Entscheidungsschlacht und Tod. Absaloms neu formierte Streitkräfte wurden von Davids erfahrenen Kämpfern vernichtend geschlagen. Die Schlacht erstreckte sich bis in den Wald von Ephraim. Als Absalom auf seinem königlichen Maultier zu entkommen suchte, geriet er in das untere Geäst eines großen Baumes und blieb allem Anschein nach mit dem Kopf in einer Astgabel hängen, sodass er in der Luft schwebte. Der Mann, der Joab berichtete, er habe Absalom gesehen, sagte, er würde niemals Davids Befehl zuwiderhandeln und Absalom erschlagen, selbst wenn er „tausend Silberstücke [wenn es Schekel waren, ca. 2200 $]“ bekäme. Joab hatte jedoch keine solchen Hemmungen. Er trieb drei Speere in das Herz Absaloms, und danach schlossen sich zehn seiner Männer ihrem Heerführer an und machten sich an Absaloms Tod mitverantwortlich. Danach wurde Absaloms Leiche in eine Höhlung geworfen und mit einem Steinhaufen bedeckt, da man ihn nicht für würdig hielt, begraben zu werden (2Sa 18:6-17; vgl. Jos 7:26; 8:29).
Als Boten zu David nach Mahanajim kamen, erkundigte er sich zuerst nach seinem Sohn. Als er von dem Tod Absaloms hörte, stieg er zum Dachgemach hinauf und rief im Gehen: „Mein Sohn Absalom, mein Sohn, mein Sohn Absalom! O dass ich, ja ich, statt deiner gestorben wäre, Absalom, mein Sohn, mein Sohn!“ (2Sa 18:24-33). Nur die freimütigen, unverblümten Worte und Argumente Joabs rissen David aus seinem großen Kummer über das tragische Ende dieses so gut aussehenden und einfallsreichen jungen Mannes, dessen brennender Ehrgeiz ihn nicht nur veranlasst hatte, gegen Gottes Gesalbten zu kämpfen, sondern ihn auch ins Verderben gestürzt hatte (2Sa 19:1-8; vgl. Spr 24:21, 22).
Gemäß der Überschrift des 3. Psalms soll David diesen Psalm zur Zeit der Auflehnung Absaloms geschrieben haben.

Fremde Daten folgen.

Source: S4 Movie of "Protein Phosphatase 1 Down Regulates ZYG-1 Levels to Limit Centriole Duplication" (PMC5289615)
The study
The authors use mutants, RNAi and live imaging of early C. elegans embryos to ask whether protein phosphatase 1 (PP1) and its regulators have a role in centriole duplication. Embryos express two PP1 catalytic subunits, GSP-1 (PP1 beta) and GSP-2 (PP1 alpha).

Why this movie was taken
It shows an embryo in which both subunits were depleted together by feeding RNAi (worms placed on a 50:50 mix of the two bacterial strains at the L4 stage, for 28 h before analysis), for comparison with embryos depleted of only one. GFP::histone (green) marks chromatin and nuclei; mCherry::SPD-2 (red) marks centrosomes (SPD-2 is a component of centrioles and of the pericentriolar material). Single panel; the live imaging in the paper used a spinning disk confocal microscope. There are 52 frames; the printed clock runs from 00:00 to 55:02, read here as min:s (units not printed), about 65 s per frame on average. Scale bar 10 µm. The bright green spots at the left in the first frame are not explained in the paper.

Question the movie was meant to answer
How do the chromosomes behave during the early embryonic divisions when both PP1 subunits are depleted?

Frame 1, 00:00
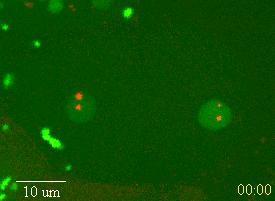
An early C. elegans embryo is filmed here, with GFP::histone marking its chromatin and mCherry::SPD-2 its centrosomes. Normally each centrosome pair separates to opposite sides of the nucleus, recruits pericentriolar material and builds a bipolar spindle; chromosomes condense, align and split cleanly into two sets. PP1 dephosphorylates mitotic kinase substrates, so in other systems its loss disturbs kinetochore attachment, segregation and chromatin decondensation. Removing both GSP-1 and GSP-2 asks whether the two subunits cover for each other in these tasks, and in limiting centriole duplication.

Both main nuclei, about 27 µm apart, are in interphase or at most very early prophase: their histone signal is diffuse and rounded, with no condensed chromosomes. Each carries two SPD-2 foci only 2–3 µm apart, so the centrosomes have not yet taken up opposite poles; the left pair is already the brighter, so that cell is probably ahead. Centrosomes at both nuclei fit a two-cell embryo better than a zygote, where they accompany only the sperm pronucleus, but no membrane is labelled, so this stage is provisional. The two-lobed condensed histone body at the embryo's outer edge, next to the left cell, has no SPD-2 focus and is probably a polar body; the other compact bodies farther out I cannot assign.

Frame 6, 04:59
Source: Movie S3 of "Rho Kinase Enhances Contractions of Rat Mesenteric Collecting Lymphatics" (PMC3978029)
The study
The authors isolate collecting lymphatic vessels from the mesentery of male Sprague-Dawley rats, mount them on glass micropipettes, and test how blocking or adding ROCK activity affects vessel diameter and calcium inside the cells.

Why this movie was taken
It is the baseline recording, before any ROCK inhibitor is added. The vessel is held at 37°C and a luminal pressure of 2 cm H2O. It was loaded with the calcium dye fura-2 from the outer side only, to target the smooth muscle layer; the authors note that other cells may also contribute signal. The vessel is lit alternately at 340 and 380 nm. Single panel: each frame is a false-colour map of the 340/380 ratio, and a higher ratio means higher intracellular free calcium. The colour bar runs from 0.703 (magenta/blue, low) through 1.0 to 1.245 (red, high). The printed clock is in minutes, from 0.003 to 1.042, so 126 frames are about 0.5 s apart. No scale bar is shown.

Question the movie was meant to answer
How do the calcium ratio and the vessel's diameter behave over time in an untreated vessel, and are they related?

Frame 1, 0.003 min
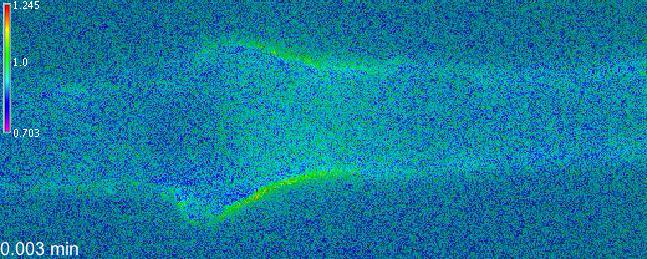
This is a collecting lymphatic, a tube that pumps its own lymph. Lymphatic muscle cells wrap an endothelial lining, and one-way valves divide the vessel into segments. In such vessels generally, pacemaker depolarisation opens voltage-gated calcium channels, and the action potential spreads between coupled muscle cells. Calcium-calmodulin then activates myosin light chain kinase, so the segment squeezes and afterwards refills. ROCK acts on the other side of this balance: by restraining myosin phosphatase it lets a given calcium level produce more force. That is why calcium and diameter must be measured together, and this untreated vessel sets the reference for their coupling.

Here the vessel bulges abruptly and then tapers into a more even tube; the bulge is probably a valve sinus, although I cannot resolve leaflets. The fura-2 ratio reaches about 1.0 or above only in thin bands along both tapering walls beside the bulge, and is near 0.9 over the rest of the vessel. A high outer rim with a lower inner border suggests that the wall moved between the 340 and 380 nm exposures, so the bands are probably motion rather than calcium. The chamber is therefore probably moving, but one frame cannot tell squeezing from filling. Endothelium may also contribute to the signal.

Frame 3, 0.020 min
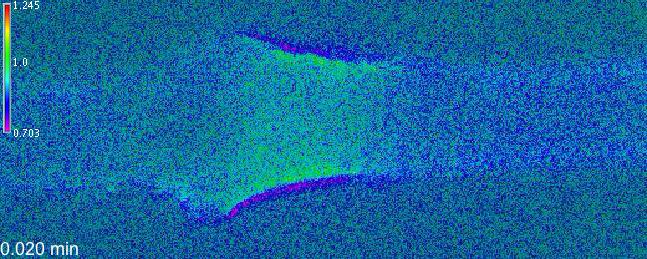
The lymphatic is probably relaxing and refilling after a contraction. Beside the bulge, both walls move outward in about a second, mostly in the later half, so the local diameter grows, while the more even tube beyond changes little. There the ratio falls over most of the visible wall, as expected if muscle cells are pumping calcium out and into stores, letting myosin phosphatase undo the activation that held the wall in. The wall next to the bulge does not fall in step: its face stays higher, perhaps through regional differences or because the wall is stretching thinner between the two exposures.

The very low outer rims paired with higher inner ones should not be read as calcium: the wall probably moved between the 340 and 380 nm exposures, so the two images no longer overlap. The opposite rim pattern at the start suggests inward motion then, and the chamber does narrow slightly further before it widens, so the vessel was just finishing its squeeze.

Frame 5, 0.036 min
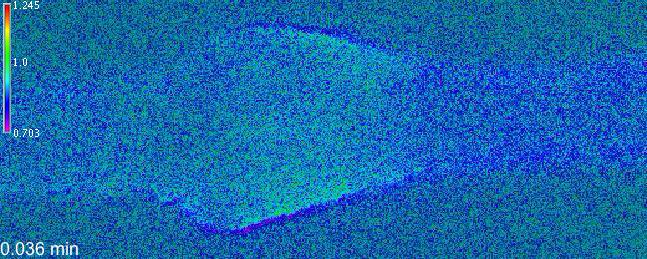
The lymphatic keeps relaxing, and the face of the chamber beside the bulge now drops in ratio as its neighbour, the even tube, had already done. Part of this drop may be falling calcium, but I would not read all of it that way. The tube's ratio falls very little over the same second, and the chamber's larger drop comes as its outward movement slows. A wall that stretches thinner between the two exposures gives a falsely high ratio, and that error fades as the wall slows.

The same stretch widens as its ratio drops: both walls move outward and the taper rounds into a fuller chamber, the inverse relation expected if falling calcium lets myosin phosphatase outpace the kinase. With cross-bridges releasing, luminal pressure probably does the stretching. Outward movement is slower in the second half, and the paired rims fade with it, supporting their reading as motion. This suggests the segment is approaching its relaxed diameter. The even tube beyond, already low in ratio, barely widens, so it probably relaxed earlier or contracts less.

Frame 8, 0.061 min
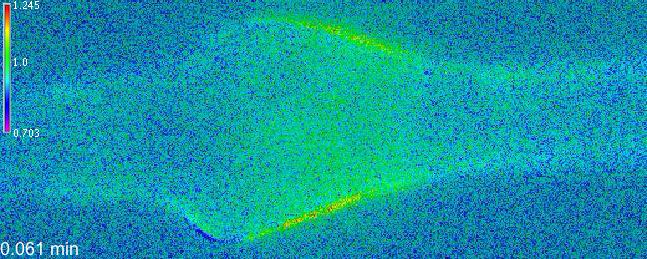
The lymphatic muscle fires again. After about a second of slowing expansion, during which the ratio settles to its lowest level so far, calcium rises within one sampling step (about 0.5 s) in the bulge and in the tube on both sides, while the surrounding bath changes little. Probably a pacemaker depolarisation opened voltage-gated calcium channels and the action potential passed through coupled cells too fast for this frame rate to show a wavefront; store release may add to it.

The chamber is still near its widest, so calcium leads shortening, as expected if calmodulin, myosin light chain kinase and cross-bridges need time to develop force. The face's rise is probably real, but the highest rims, on the walls tapering into the tube, are partly motion: the low rim on the bulge's opposite slope suggests the wall is being tugged lengthwise as contraction starts. The even tube also rises, though less, so its earlier low ratio was a resting state rather than inactivity.

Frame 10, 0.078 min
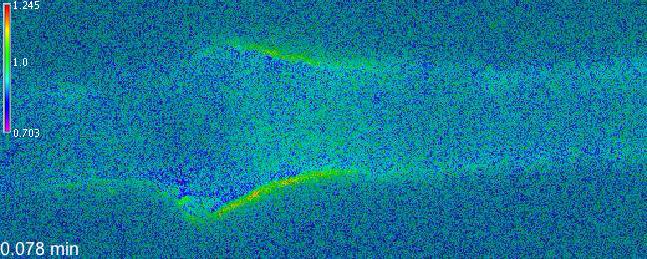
The lymphatic muscle now turns its calcium rise into a squeeze. The chamber's walls move inward throughout this second, faster in the second half near the bulge and more evenly along the taper. The taper loses well over a third of its width, becoming nearly as narrow as the tube beyond, which narrows only slightly. The lower shoulder of the bulge survives as a small pouch dragged along the vessel, as expected if a valve sinus has less muscle of its own.

Calcium leads: the chamber's face was highest before most of the shortening, and its ratio falls as the wall keeps closing, although a thickening wall may exaggerate that fall. Phosphorylated myosin probably keeps cycling after calcium declines, and that lag is where ROCK's brake on phosphatase could matter. The tube's ratio peaks one sampling step (about 0.5 s) after the chamber's, then falls. It had already risen more than halfway by the earlier frame, so the true lag is shorter than a step. The bath rises far less, so this peak is mostly the tube's own.

High outer rims beside low inner ones mainly record inward motion, so their brightness is not a calcium peak.

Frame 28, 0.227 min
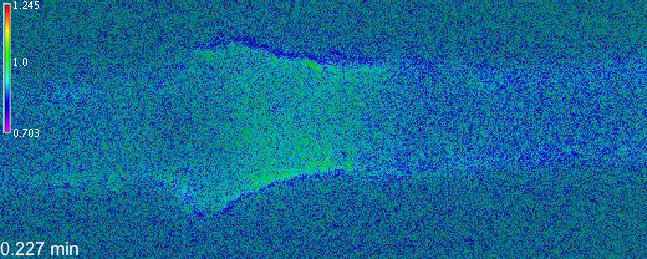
The lymphatic is pumping rhythmically, and is now just turning from squeeze to refill. Firing recurs about every 4.1 s, roughly 15 contractions per minute, as expected of a pacemaker that recovers and fires again under steady pressure. The beat is stereotyped: calcium is lowest when the chamber is widest, rises along chamber and tube while the wall is still near full width, and is already falling as the chamber loses about 40% of its diameter. Narrowing takes about 1 to 1.5 s, and rewidening is slower, about 2 to 2.5 s, probably because pressure stretches the wall only as fast as cross-bridges detach. Calcium and diameter are therefore linked but out of phase, probably because myosin phosphorylation and cross-bridge detachment lag calcium.

The chamber's face stays above the tube's ratio both when narrowest and when full, by a similar amount, so this looks more like a standing offset than a slower recovery. Higher resting calcium, or uneven dye or background, could produce it. The low outer rim again marks outward motion. Nothing suggests the pump is fading.

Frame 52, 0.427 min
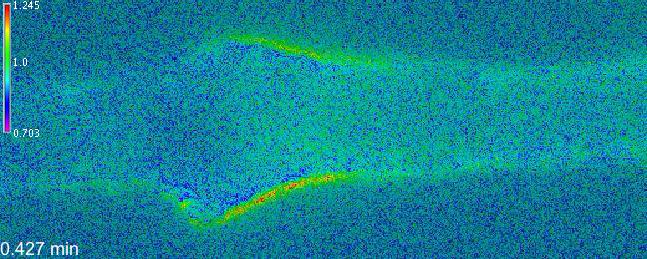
The lymphatic keeps its pumping state through nearly three more beats and is now mid-squeeze, with calcium already falling. Matching phases recur every 4.0 to 4.5 s, about 14 beats per minute. The chamber reaches much the same widest and narrowest shapes, and the ratio returns to a similar low before each firing. Calcium entry and clearance therefore seem balanced over each beat, with no visible build-up or drift in tone.

Refilling again takes 2 to 2.5 s, longer than the squeeze, and its outward movement slows as the chamber fills. Probably pressure stretches the wall only as fast as myosin is dephosphorylated and cross-bridges detach. Firing follows with little pause.

Calcium again rises over the chamber's face near full width. The frames that catch firing part-way show the chamber further along its rise than the tube, but the tube's high comes in the next frame at most, and in some beats the two peak in the same frame. The lag is therefore a fraction of the half-second step. Cells may differ in rise time, or activation may spread outward from the chamber; this sampling cannot separate them. The tube again narrows only slightly, so similar calcium swings produce unequal shortening, perhaps because its muscle differs. The bright rims again mark inward motion.

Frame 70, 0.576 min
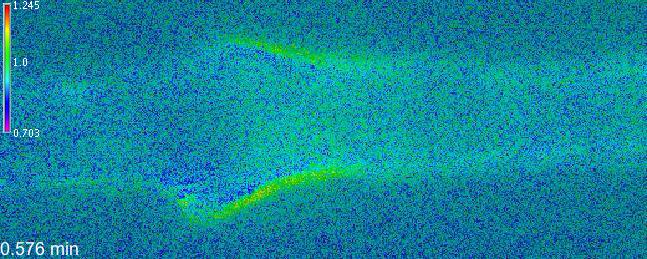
The lymphatic holds its pumping state through two more beats, about 4.4 s apart (13 to 14 per minute), and is again near the end of a squeeze. The chamber returns to the same widest and narrowest shapes, with no visible drift in resting calcium, tone or beat strength.

Calcium fires at full width. The muscle shortens only modestly in the next half second and fastest in the half second after that, so force development clearly trails calcium. Refilling is slower at both ends: the wall barely moves outward at first, moves fastest midway, then slows. Lingering cross-bridges probably hold the narrowed wall initially, and its small radius gives pressure little tension to stretch it with.

The chamber's higher face stops sharply where the nearly still tube begins. Its excess over the tube grows while the wall moves outward fastest and shrinks during narrowing, as expected if a wall thinning or thickening between the two exposures biases the ratio. The tube is the safer gauge: its ratio falls during the squeeze, before the chamber rewidens.

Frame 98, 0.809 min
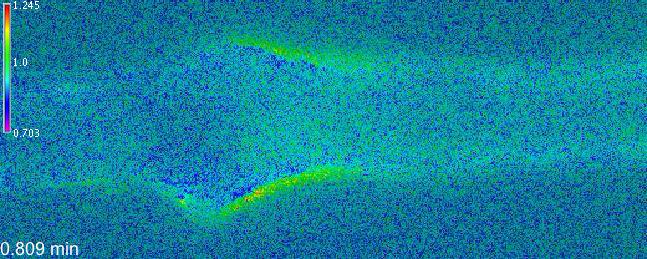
The lymphatic keeps its pumping state through about three more beats and is again late in a squeeze, with calcium falling. The chamber returns to similar widest and narrowest shapes, and the ratio still settles low before firing at full width, so calcium handling and force remain matched. Beats now come roughly every 4.6 s (about 13 per minute), slightly longer than early on. Near the limit of half-second sampling, this could be a slightly slower pacemaker or ordinary variability.

The chamber's face exceeds the tube's ratio at the turnaround, when the rims show little motion, but by no more than it does at full width before firing. Relative to their own resting levels, chamber and tube have therefore recovered about equally by then, and the difference is a standing offset rather than late clearance. Wall thinning enlarges it during fast refilling. Higher resting calcium in the chamber, or uneven dye or background, could produce the offset. At firing the face is again higher, and the tube reaches its high by the next frame; part of that gap is the offset and part a lag shorter than the sampling step.

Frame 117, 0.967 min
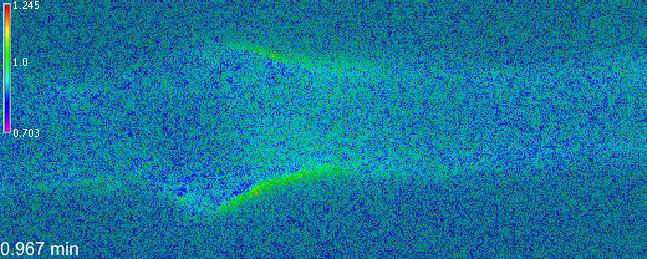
The lymphatic keeps pumping through two more beats, about 4.5 to 4.8 s apart (about 13 per minute), and is again late in a squeeze. The chamber's fullest and narrowest shapes recur and firing remains strong, so the slightly lower ratio now probably reflects a later point in the beat, not weakening calcium signals.

This cycle shows why one diameter does not map to one calcium level. At similar intermediate chamber widths, the neighbouring tube's ratio is high during the squeeze but low during refilling. Calcium and diameter therefore trace a loop, probably because myosin dephosphorylation and cross-bridge detachment lag calcium.

The chamber's face stays above the tube even near full width, when its walls barely move, which fits a standing offset from higher resting calcium or uneven dye or background. At these firings chamber and tube are both already high in the first bright frame, so any lag between them is shorter than half a second; the frame simply caught firing later in its rise.

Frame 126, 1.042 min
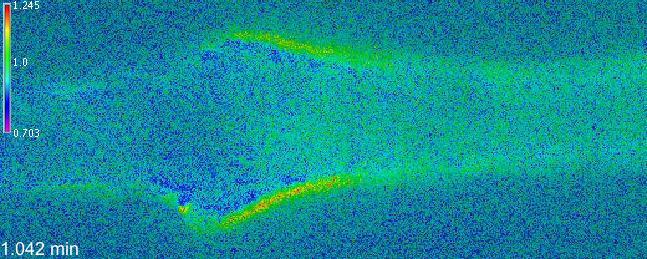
The lymphatic completes another refill and fires again, so the recording ends midway through a squeeze. The chamber regains most of its width over about 2 s, fastest in the first half of that, then creeps to full width. The tube's ratio has already dropped while the chamber is still narrow and stays low throughout refilling, as expected if calcium clears before myosin is dephosphorylated and cross-bridges let go. Within one sampling step of that quiet low, the ratio is high along chamber and tube near full width, and only afterwards do the chamber walls draw in, covering about half of their usual excursion by the last frame.

Next to the bulge, the chamber's face now falls below the tube's ratio as the wall closes, reversing its order during refilling. A standing offset alone cannot explain that: wall thickening and thinning between exposures probably lowers the ratio during narrowing and raises it during refilling.

Over the minute, this untreated vessel repeatedly links calcium to diameter: calcium leads, narrowing follows, with no sign of failing.

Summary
The collecting lymphatic pumps by repeated calcium firing in its muscle. Probably, pacemaker depolarisation admits calcium, myosin phosphorylation builds force, and the wall narrows. As calcium clears, myosin phosphatase and cross-bridge detachment let luminal pressure refill the segment. ROCK would act on the phosphatase step, but this baseline cannot show its contribution.

The recording opens late in a squeeze (0.003 min), then the vessel relaxes and refills until about 0.05 min. Calcium rises along chamber and tube at 0.061 min, while the chamber beside the bulge is near full width. The chamber then loses about 40% of its width by about 0.086 min. There are 14 firings in 1.04 min, roughly 13 per minute. Intervals lengthen from about 4.2 s early to about 4.7 s late. Refilling takes 2 to 2.5 s, longer than narrowing (1 to 1.5 s). At 0.227 min the chamber is turning to refill, at 0.809 min late in a squeeze, and at 1.042 min midway through another. Beats stay strong, without obvious calcium build-up.

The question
The movie answers this partly: the link is clear in rhythm and order, but not in amount. Ratio and diameter cycle together, once per beat. Calcium rises near full width (0.061 min). The chamber is half narrowed roughly 0.8 s after calcium's half-rise, and the tube's ratio is already low while the chamber is still narrow (0.227 min). The relation is therefore broadly inverse but phase-shifted: one diameter does not map to one calcium level. Every beat repeats this order.

The limits are half-second sampling, an uncalibrated ratio, and no scale bar. Wall motion between exposures creates false rims (0.809, 1.042 min), and the bath brightens slightly at firing. The timing fits calcium driving contraction, but cannot prove it. In the companion recording after the ROCK inhibitor H1152, some later firings still raise the ratio, less than here, with no visible narrowing and no rims. So a calcium rise alone does not guarantee a squeeze.

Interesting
1. The pacemaker slows by about 10–15%, and the wall may fill 1 or 2% further before late firings. Longer intervals may allow more filling, or this could be random drift or sampling. I am fairly sure of the slowing, unsure of the filling link. Longer recordings with pressure steps, diameter tracking and membrane-potential recording would test it.

2. The chamber shortens strongly while the neighbouring tube narrows by only about 5%, despite similar calcium swings. The tube may have less or differently arranged muscle, lower calcium sensitivity, or a stiffer wall. The unequal movement is clear, its cause is not. Muscle-actin staining, regional phospho-myosin measurements and passive pressure-diameter curves would separate these.

3. The chamber's face exceeds the tube's ratio by about 0.025 whenever the wall is nearly still, by more during fast refilling, and by little or nothing during narrowing (1.042 min). Changing wall thickness between exposures probably explains the swings, so I see no need for slower calcium clearance within a beat. The standing part may be real: in the H1152 recording it shrinks to a few thousandths over about 20 s without beats, which a fixed dye or background offset would not do. The chamber may therefore hold raised calcium while it beats, although the drug itself could lower it. Simultaneous dual-wavelength imaging and a drug-free pause in beating would test this.

Absaloms Denkmal. Eine Säule, die Absalom in der „Tiefebene des Königs“ (auch „Tiefebene Schawe“ genannt) in der Nähe von Jerusalem aufstellte (2Sa 18:18; 1Mo 14:17). Er errichtete dieses Denkmal, weil er keine Söhne hatte, durch die sein Name nach seinem Tod erhalten geblieben wäre. Anscheinend waren seine drei Söhne, die in 2. Samuel 14:27 erwähnt werden, jung gestorben. Absalom wurde nicht bei seinem Denkmal begraben, sondern in eine Höhlung im Wald von Ephraim geworfen (2Sa 18:6, 17).
Eine aus dem Felsen gehauene Säule im Kidrontal wird als „Absaloms Grab“ bezeichnet, doch ihr Baustil verrät, dass sie aus griechisch-römischer Zeit, möglicherweise aus der Zeit des Herodes, stammt. Die Verbindung mit dem Namen Absalom ist somit unbegründet.